The worst uncertainty belongs to the Omaha Apartments, since the only information I have about them is that they were not standing in 1964. The Park Gate Hotel was also demolished by 1964, but I found an image of a postcard dated in 1910 to show that it must have stood at least that long. Two other buildings with uncertainty help illustrate the calculations: the Chicago Beach Hotel came down sometime in 1946-1950, and the Isabella building came down after 2003 but by 2013. Thus, as of 2014, I can state with certainty that \( { 33 \over 55 } = 60% \) remain standing. But for any year up to 1964, three buildings must be dropped from the calculation, and for 2003-2013, one must be. Details of how I arrived at survival rates of those 55 buildings at the end of decades should make this clear:
This approach, excluding buildings from some calculations but not others, uses all the information available but does not create an obvious bias. (I made extensive tests with simulated data to check for a bias.)

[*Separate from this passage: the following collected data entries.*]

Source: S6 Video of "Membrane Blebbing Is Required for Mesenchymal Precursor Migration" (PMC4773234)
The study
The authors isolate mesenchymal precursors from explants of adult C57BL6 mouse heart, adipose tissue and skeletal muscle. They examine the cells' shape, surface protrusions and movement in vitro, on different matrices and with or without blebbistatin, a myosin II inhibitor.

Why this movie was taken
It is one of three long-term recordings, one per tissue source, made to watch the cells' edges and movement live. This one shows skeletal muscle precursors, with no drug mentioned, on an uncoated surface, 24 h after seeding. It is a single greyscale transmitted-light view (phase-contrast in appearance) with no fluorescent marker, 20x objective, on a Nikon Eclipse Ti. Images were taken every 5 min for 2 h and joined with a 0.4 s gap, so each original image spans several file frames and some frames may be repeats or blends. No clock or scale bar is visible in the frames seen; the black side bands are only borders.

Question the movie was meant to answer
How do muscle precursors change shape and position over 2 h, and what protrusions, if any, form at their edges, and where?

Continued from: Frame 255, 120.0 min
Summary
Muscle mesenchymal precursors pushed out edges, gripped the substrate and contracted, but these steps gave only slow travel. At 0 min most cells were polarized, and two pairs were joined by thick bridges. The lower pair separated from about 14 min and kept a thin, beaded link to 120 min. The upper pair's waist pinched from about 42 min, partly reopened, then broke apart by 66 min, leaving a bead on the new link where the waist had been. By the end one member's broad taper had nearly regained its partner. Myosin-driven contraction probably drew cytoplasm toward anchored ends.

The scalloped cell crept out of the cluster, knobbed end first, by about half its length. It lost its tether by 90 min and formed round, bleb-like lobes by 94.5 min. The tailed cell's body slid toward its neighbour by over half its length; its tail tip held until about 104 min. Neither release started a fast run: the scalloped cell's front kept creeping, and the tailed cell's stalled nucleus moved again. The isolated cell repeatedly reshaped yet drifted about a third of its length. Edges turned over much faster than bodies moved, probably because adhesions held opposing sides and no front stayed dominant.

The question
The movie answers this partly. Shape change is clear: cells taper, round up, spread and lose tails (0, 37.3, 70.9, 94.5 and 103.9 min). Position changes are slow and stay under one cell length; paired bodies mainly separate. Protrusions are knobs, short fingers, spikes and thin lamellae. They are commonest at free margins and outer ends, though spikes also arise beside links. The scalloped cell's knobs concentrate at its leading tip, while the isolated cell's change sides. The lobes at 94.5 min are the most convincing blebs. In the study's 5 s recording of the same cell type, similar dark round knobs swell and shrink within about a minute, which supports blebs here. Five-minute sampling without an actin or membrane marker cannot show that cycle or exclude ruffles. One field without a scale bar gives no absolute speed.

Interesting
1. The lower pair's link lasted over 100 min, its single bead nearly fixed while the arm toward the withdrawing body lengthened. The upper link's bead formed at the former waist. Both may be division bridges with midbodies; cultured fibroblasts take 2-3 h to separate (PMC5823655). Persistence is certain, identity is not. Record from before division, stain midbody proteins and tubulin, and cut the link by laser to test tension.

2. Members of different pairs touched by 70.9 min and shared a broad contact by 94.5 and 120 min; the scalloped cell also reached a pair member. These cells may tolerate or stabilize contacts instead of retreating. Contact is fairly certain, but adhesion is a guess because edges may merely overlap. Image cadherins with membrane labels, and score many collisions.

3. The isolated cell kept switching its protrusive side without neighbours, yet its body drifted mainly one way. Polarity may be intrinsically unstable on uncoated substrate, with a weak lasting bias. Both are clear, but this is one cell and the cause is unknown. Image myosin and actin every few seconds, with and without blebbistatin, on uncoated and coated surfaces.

Logistic regression is a common and familiar way to examine correlations between a survival rate as a dependent variable and a variety of independent variables as predictors. In standard regression, the dependent variable is numeric, and the error (or residuals) around the prediction are assumed to follow a Gaussian distribution. In contrast, logistic regression uses a binomial error in order to handle data where the response is not numeric, but either of two states (i.e. standing or demolished). I omit further explanation because many text books, web sites, and statistical packages describe logistic regression. I estimated parameters of the regression, and credible intervals, using a Bayesian procedure in the program lmerBayes in the statistical package R (see the CTFS R Package).
I was interested in how survival rate after 1964 correlated with Condit's quantitative treatment of a book as one predictor, and a building's construction era as another. The model can be written
\( \theta \sim \ln(T) + Y \)
Where \( \theta \) is survival, T is treatment, and Y is construction year, and the symbol \( \sim \) designates that \( \theta \) is modeled as a function of the two other variables. I use the natural log to normalize \ (T \), which by itself was highly skewed (many buildings have very short treatment while a few have much longer).
The result of the logistic regression, using 178 buildings built prior to 1910 and whose status in 2014 is known, is
\( logit(\theta) = 0.361 \ln(T) + .0.0503 Y - 94.44 \)
where
\( logit(\theta) = \ln { \theta \over { 1 - \theta } } \)
is the transformation used in logistic regression. This formula produces a predicted survival rate given Condit's treatment T and the year of construction. For example, with \( Y=1890 \) and \( T=1 \) (1 page), the predicted survival is \( \theta = 0.652 \), meaning a building from 1890 to which Condit devoted 1 page had a 65% chance of surviving from 1964-2014. By contrast, with \( T=0.01 \), or one sentence in the text, and the same construction date, the prediction is 26% survival.